One range is to be output from the listing below, exactly as written: the line with "SRSF7 stays nuclear and its" to the line with "The cell ends", both kept.
Content starts
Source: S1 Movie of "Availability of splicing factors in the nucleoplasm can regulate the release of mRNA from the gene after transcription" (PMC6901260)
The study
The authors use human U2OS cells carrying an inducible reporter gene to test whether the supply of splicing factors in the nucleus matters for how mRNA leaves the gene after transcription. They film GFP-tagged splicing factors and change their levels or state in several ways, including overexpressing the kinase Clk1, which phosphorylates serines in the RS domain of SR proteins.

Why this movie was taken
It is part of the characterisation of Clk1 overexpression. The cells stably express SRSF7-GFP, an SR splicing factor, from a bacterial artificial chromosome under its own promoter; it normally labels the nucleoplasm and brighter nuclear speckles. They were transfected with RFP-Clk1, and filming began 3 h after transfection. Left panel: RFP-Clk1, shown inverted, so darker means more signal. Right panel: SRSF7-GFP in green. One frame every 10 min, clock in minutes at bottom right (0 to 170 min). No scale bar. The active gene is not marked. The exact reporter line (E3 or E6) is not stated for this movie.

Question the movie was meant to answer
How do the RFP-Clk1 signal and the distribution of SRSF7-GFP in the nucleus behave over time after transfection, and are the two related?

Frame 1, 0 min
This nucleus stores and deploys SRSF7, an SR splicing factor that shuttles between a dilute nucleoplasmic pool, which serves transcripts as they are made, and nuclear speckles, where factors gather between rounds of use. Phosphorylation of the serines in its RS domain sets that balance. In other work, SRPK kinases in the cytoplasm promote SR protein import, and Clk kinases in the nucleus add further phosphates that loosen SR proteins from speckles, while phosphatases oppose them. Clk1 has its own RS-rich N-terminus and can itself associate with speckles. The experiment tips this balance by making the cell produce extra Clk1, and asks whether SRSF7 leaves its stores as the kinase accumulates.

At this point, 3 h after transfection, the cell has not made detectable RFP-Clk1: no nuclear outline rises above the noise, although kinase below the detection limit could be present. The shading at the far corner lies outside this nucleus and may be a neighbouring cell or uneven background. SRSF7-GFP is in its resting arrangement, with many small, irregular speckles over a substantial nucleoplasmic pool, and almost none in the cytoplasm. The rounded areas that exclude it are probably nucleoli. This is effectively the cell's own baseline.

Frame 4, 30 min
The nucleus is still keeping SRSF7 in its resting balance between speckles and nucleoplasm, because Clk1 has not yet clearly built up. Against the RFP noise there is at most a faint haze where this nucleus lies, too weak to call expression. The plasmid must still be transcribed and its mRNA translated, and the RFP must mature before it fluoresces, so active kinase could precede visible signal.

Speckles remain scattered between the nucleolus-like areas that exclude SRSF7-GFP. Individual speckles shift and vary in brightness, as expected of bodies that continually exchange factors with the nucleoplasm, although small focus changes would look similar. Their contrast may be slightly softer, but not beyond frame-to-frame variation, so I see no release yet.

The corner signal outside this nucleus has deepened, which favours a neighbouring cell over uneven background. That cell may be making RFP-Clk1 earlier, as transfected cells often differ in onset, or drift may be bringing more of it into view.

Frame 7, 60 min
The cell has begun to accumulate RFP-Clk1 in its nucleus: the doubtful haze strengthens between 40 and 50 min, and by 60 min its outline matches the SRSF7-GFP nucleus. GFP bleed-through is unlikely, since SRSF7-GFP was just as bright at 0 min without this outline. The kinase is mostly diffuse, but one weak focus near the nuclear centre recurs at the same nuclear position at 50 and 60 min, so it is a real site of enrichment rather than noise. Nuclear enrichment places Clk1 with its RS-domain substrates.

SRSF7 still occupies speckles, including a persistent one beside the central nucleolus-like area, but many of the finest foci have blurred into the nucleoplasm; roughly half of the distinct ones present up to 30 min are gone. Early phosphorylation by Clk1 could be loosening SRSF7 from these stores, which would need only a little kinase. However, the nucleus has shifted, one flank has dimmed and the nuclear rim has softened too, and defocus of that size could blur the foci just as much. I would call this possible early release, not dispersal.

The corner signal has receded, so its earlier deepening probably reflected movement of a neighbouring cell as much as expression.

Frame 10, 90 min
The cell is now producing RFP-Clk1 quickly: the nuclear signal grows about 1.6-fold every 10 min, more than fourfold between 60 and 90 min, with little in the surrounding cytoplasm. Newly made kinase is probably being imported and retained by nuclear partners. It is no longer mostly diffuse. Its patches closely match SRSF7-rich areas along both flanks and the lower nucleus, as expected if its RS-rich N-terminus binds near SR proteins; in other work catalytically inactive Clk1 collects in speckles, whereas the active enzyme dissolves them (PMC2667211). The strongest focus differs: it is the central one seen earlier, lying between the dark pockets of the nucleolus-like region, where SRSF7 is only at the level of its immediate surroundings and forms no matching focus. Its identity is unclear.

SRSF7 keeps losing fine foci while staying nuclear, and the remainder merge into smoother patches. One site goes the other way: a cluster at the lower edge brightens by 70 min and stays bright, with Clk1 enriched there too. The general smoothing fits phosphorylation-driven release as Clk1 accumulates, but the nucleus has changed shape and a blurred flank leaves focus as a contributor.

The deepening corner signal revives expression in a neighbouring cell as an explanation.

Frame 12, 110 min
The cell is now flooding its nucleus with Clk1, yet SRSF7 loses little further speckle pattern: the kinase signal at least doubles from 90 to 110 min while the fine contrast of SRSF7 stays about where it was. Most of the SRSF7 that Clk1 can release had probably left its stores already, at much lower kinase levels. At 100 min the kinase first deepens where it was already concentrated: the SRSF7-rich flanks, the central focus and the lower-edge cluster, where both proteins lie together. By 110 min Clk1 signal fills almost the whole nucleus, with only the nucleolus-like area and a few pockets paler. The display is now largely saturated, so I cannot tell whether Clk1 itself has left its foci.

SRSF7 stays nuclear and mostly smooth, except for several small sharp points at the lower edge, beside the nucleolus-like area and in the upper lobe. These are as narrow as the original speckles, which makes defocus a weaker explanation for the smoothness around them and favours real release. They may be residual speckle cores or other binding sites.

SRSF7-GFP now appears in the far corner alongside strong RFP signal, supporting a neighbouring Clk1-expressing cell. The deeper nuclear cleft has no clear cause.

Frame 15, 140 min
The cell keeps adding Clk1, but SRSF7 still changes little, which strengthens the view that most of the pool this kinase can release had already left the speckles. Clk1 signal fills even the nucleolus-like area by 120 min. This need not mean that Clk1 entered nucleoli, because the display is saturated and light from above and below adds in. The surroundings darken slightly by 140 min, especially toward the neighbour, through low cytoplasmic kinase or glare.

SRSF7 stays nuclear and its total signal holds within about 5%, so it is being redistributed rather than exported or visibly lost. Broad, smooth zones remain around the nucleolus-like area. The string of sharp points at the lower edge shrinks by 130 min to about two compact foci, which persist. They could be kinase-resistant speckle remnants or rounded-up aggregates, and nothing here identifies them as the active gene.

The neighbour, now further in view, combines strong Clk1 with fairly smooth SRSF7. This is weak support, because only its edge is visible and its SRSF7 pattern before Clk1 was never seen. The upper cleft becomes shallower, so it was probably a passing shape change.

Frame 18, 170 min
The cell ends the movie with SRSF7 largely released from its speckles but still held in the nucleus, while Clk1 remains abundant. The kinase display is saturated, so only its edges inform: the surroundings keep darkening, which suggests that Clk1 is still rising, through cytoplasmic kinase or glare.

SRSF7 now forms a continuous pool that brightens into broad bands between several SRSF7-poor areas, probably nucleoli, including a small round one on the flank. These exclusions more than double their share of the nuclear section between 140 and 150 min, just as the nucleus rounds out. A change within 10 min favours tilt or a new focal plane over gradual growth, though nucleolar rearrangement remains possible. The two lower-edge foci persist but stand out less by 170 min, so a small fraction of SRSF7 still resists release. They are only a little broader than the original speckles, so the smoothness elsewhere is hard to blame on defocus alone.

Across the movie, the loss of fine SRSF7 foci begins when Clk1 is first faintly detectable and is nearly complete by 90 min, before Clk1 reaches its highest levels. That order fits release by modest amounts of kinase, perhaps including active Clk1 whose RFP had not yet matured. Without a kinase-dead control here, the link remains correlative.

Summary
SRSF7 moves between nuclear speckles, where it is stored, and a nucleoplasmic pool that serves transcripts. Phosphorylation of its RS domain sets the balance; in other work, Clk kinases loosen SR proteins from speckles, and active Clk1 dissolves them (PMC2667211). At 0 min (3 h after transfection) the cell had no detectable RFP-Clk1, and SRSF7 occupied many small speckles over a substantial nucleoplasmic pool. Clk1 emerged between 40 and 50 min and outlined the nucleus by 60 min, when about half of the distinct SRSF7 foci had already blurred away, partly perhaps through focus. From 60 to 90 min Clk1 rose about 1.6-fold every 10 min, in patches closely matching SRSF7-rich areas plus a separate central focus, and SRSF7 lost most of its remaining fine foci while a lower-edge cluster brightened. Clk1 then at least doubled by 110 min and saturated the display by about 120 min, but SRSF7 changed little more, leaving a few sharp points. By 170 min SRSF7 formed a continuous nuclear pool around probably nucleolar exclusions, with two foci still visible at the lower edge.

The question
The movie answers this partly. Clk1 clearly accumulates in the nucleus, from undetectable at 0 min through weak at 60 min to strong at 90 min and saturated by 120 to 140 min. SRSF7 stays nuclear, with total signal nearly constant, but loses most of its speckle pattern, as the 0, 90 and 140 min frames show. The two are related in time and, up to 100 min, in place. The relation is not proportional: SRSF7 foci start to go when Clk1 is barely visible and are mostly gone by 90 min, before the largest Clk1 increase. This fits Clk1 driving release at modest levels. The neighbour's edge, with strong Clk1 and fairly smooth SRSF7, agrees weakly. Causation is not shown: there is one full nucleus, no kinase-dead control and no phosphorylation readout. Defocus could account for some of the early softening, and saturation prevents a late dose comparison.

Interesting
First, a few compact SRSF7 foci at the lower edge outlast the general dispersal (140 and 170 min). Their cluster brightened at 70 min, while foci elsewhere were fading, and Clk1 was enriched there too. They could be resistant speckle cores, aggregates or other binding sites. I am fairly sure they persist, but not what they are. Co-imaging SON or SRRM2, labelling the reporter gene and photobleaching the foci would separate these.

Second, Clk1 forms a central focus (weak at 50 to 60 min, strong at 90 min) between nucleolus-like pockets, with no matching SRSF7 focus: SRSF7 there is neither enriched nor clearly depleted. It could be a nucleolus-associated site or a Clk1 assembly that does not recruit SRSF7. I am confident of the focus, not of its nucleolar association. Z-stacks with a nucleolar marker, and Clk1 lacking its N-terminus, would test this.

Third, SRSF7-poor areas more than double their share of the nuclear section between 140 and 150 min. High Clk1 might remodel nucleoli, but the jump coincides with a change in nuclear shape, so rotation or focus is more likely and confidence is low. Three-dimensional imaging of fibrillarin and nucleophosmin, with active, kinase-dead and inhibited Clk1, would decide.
Content ends
The completed task:
SRSF7 stays nuclear and its total signal holds within about 5%, so it is being redistributed rather than exported or visibly lost. Broad, smooth zones remain around the nucleolus-like area. The string of sharp points at the lower edge shrinks by 130 min to about two compact foci, which persist. They could be kinase-resistant speckle remnants or rounded-up aggregates, and nothing here identifies them as the active gene.

The neighbour, now further in view, combines strong Clk1 with fairly smooth SRSF7. This is weak support, because only its edge is visible and its SRSF7 pattern before Clk1 was never seen. The upper cleft becomes shallower, so it was probably a passing shape change.

Frame 18, 170 min
The cell ends the movie with SRSF7 largely released from its speckles but still held in the nucleus, while Clk1 remains abundant. The kinase display is saturated, so only its edges inform: the surroundings keep darkening, which suggests that Clk1 is still rising, through cytoplasmic kinase or glare.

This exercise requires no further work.